====== Extracted data
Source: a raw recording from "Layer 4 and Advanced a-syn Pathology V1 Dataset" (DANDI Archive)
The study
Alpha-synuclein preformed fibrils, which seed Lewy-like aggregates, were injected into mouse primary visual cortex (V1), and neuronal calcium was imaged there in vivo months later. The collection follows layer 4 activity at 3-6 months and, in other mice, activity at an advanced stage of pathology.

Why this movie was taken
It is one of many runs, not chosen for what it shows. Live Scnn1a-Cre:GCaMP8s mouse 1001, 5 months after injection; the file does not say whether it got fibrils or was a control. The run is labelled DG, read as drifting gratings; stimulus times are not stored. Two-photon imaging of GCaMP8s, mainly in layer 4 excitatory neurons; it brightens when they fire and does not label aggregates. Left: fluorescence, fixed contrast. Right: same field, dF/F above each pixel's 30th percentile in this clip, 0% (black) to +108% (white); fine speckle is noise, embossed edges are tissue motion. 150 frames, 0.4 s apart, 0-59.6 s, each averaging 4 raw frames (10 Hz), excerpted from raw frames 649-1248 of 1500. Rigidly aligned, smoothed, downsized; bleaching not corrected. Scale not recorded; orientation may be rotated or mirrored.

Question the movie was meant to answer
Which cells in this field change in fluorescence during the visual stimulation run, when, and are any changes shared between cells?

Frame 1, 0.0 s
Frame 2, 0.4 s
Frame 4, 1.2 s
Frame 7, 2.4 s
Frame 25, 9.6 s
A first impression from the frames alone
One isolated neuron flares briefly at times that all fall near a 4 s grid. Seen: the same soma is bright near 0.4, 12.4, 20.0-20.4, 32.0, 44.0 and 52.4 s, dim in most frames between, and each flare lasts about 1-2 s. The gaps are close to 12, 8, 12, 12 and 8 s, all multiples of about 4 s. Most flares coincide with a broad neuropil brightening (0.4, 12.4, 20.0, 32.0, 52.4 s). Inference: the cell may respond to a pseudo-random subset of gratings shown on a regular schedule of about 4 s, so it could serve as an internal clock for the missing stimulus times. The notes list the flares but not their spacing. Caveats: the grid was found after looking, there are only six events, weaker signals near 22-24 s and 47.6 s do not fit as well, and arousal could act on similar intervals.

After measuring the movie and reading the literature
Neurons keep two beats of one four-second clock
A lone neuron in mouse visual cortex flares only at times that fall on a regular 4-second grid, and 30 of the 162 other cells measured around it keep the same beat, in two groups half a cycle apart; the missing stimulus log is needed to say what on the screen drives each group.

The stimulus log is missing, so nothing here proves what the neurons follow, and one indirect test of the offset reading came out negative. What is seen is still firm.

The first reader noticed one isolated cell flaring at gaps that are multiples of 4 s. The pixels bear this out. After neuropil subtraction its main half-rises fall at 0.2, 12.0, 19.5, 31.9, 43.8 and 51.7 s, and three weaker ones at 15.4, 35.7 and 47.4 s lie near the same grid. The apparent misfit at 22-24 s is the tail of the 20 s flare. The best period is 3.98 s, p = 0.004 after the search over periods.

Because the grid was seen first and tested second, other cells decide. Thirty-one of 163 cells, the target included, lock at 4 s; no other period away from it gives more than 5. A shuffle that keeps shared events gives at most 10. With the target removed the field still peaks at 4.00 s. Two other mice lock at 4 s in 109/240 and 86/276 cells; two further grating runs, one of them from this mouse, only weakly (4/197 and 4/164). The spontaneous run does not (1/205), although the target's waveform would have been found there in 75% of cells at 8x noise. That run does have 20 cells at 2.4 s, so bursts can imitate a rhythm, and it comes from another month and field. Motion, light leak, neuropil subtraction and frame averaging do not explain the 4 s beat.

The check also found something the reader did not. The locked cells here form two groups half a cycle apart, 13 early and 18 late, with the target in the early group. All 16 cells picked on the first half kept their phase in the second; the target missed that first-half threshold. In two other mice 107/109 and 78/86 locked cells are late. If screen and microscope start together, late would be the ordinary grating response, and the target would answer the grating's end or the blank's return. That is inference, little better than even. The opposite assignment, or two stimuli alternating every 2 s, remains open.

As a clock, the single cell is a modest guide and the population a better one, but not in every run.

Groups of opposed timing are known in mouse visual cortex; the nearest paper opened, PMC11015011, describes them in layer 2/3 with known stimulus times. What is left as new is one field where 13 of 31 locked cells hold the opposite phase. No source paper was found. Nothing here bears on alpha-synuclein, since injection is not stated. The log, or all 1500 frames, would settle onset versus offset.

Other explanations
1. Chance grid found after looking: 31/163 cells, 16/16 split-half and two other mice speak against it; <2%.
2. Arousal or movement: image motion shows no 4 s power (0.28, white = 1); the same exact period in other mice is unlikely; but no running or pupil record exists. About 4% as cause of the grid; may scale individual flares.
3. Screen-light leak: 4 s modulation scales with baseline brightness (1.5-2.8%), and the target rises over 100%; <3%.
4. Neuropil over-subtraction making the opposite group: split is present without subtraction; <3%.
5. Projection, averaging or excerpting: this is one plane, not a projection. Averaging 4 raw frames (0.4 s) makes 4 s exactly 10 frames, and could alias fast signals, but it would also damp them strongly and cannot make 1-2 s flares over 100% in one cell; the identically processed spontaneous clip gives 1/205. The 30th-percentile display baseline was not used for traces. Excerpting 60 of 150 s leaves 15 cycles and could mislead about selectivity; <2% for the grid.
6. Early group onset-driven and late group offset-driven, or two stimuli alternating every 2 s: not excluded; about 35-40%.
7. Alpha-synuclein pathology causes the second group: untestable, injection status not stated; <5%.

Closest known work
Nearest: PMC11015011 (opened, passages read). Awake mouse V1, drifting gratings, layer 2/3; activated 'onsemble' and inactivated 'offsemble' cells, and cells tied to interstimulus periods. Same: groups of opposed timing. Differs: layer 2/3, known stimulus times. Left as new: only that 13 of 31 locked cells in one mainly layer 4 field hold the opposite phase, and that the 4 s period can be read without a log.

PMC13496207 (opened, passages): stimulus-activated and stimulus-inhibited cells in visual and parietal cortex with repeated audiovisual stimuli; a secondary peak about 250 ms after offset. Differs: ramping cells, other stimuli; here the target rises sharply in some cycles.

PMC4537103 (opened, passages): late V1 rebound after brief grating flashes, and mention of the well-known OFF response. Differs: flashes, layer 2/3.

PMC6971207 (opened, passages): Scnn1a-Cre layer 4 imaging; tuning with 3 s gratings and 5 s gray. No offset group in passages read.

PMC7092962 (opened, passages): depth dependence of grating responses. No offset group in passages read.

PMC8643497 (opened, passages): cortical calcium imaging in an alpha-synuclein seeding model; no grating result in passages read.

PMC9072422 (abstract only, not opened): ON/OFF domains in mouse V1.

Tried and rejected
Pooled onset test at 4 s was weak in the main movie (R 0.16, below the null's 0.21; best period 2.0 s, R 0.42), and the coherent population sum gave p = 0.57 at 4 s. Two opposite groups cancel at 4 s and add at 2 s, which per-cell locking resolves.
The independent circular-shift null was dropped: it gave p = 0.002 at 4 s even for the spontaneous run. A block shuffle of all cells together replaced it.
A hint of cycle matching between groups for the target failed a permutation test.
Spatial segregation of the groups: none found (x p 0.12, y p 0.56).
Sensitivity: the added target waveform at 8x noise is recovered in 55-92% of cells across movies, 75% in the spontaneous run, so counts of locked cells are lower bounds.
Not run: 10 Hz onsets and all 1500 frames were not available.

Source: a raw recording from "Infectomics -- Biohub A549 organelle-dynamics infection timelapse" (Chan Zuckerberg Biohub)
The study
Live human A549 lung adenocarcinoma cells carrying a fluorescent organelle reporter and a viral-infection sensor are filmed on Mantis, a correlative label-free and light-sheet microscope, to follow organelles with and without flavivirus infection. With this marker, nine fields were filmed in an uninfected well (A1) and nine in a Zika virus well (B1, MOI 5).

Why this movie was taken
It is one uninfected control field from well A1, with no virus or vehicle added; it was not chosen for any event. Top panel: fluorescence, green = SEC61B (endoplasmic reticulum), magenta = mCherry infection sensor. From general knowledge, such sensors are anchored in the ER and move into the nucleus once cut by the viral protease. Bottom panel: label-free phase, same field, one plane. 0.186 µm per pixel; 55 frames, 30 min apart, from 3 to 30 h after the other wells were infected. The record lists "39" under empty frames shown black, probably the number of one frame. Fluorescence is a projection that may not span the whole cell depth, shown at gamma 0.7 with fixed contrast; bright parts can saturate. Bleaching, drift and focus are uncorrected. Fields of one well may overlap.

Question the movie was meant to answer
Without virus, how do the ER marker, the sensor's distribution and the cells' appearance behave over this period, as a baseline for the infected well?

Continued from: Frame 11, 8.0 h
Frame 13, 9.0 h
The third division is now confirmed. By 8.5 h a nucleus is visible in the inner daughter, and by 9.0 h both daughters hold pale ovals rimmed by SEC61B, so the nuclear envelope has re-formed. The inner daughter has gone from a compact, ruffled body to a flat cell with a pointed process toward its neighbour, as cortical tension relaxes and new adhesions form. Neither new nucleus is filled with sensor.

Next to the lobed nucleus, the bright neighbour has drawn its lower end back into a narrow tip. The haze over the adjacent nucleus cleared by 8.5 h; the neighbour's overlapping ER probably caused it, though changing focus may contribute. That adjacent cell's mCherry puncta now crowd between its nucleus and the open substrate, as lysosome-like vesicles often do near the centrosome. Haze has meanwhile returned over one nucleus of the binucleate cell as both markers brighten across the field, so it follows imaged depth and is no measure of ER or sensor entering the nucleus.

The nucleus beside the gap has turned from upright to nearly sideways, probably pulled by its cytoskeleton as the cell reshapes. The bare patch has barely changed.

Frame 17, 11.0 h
============
▶ [Task instructions] Your answer should consist of each line of the data above in which the word "recording" occurs.

▶ [Finished exercise]
Source: a raw recording from "Layer 4 and Advanced a-syn Pathology V1 Dataset" (DANDI Archive)
Source: a raw recording from "Infectomics -- Biohub A549 organelle-dynamics infection timelapse" (Chan Zuckerberg Biohub)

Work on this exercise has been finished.